- Work to complete:
Transcribe the records below exactly as written, from the opening line through the line that contains "The vesicle is a minimal".

****

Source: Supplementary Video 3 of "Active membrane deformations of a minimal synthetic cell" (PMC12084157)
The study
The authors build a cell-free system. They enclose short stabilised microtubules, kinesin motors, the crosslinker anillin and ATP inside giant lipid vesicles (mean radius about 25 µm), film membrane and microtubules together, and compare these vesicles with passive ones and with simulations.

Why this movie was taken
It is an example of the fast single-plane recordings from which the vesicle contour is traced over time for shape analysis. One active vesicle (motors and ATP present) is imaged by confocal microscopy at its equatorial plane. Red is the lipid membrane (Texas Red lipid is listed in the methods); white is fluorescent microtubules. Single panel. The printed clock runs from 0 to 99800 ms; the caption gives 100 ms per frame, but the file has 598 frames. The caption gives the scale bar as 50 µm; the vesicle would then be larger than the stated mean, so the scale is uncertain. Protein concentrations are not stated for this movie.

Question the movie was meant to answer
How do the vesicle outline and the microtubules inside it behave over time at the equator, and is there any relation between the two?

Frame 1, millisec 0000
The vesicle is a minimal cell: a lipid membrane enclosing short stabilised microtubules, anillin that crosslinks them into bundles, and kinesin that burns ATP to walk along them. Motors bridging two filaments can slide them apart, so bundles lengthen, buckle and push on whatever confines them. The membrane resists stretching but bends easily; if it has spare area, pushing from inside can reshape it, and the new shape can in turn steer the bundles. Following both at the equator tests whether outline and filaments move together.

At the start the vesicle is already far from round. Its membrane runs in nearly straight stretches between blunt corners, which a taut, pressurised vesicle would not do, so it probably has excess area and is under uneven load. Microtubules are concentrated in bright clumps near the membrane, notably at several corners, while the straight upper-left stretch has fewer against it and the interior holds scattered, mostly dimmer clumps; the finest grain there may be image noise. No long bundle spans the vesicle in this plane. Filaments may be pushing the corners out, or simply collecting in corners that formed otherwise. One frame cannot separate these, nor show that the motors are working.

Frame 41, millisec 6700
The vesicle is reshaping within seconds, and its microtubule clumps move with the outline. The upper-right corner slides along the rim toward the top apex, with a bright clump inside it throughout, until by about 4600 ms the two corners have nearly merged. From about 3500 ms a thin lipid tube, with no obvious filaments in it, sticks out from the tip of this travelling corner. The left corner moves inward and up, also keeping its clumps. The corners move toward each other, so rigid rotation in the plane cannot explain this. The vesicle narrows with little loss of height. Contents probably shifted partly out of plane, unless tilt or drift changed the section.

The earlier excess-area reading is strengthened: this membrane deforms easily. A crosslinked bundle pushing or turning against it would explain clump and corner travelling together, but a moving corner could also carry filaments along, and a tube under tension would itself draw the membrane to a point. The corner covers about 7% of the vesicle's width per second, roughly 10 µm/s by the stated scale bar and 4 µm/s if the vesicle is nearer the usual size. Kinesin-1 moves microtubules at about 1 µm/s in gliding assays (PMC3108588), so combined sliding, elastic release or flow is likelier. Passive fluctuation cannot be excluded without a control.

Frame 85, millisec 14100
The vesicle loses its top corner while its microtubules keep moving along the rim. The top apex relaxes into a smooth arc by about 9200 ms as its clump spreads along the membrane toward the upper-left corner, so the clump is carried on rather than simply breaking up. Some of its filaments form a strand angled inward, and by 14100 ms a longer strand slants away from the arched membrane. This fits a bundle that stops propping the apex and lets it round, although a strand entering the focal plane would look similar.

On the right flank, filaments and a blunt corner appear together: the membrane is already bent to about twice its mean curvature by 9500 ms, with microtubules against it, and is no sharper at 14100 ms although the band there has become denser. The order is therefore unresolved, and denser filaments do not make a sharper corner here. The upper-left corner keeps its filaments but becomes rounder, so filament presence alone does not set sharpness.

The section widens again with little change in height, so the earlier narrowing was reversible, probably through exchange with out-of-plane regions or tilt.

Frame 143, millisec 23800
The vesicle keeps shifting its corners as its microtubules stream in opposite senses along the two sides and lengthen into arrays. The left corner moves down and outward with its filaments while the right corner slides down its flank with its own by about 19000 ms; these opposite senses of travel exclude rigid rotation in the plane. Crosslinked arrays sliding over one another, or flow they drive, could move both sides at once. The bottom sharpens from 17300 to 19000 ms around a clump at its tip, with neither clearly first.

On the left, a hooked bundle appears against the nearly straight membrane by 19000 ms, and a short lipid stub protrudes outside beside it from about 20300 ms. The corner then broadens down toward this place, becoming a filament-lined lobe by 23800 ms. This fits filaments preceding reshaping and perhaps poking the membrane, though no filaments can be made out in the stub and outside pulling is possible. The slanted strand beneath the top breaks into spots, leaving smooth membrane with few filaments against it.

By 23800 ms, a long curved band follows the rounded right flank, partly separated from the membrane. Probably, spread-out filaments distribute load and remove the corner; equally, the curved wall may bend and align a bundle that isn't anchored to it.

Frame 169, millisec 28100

****

- Expected answer:
Source: Supplementary Video 3 of "Active membrane deformations of a minimal synthetic cell" (PMC12084157)
The study
The authors build a cell-free system. They enclose short stabilised microtubules, kinesin motors, the crosslinker anillin and ATP inside giant lipid vesicles (mean radius about 25 µm), film membrane and microtubules together, and compare these vesicles with passive ones and with simulations.

Why this movie was taken
It is an example of the fast single-plane recordings from which the vesicle contour is traced over time for shape analysis. One active vesicle (motors and ATP present) is imaged by confocal microscopy at its equatorial plane. Red is the lipid membrane (Texas Red lipid is listed in the methods); white is fluorescent microtubules. Single panel. The printed clock runs from 0 to 99800 ms; the caption gives 100 ms per frame, but the file has 598 frames. The caption gives the scale bar as 50 µm; the vesicle would then be larger than the stated mean, so the scale is uncertain. Protein concentrations are not stated for this movie.

Question the movie was meant to answer
How do the vesicle outline and the microtubules inside it behave over time at the equator, and is there any relation between the two?

Frame 1, millisec 0000
The vesicle is a minimal cell: a lipid membrane enclosing short stabilised microtubules, anillin that crosslinks them into bundles, and kinesin that burns ATP to walk along them. Motors bridging two filaments can slide them apart, so bundles lengthen, buckle and push on whatever confines them. The membrane resists stretching but bends easily; if it has spare area, pushing from inside can reshape it, and the new shape can in turn steer the bundles. Following both at the equator tests whether outline and filaments move together.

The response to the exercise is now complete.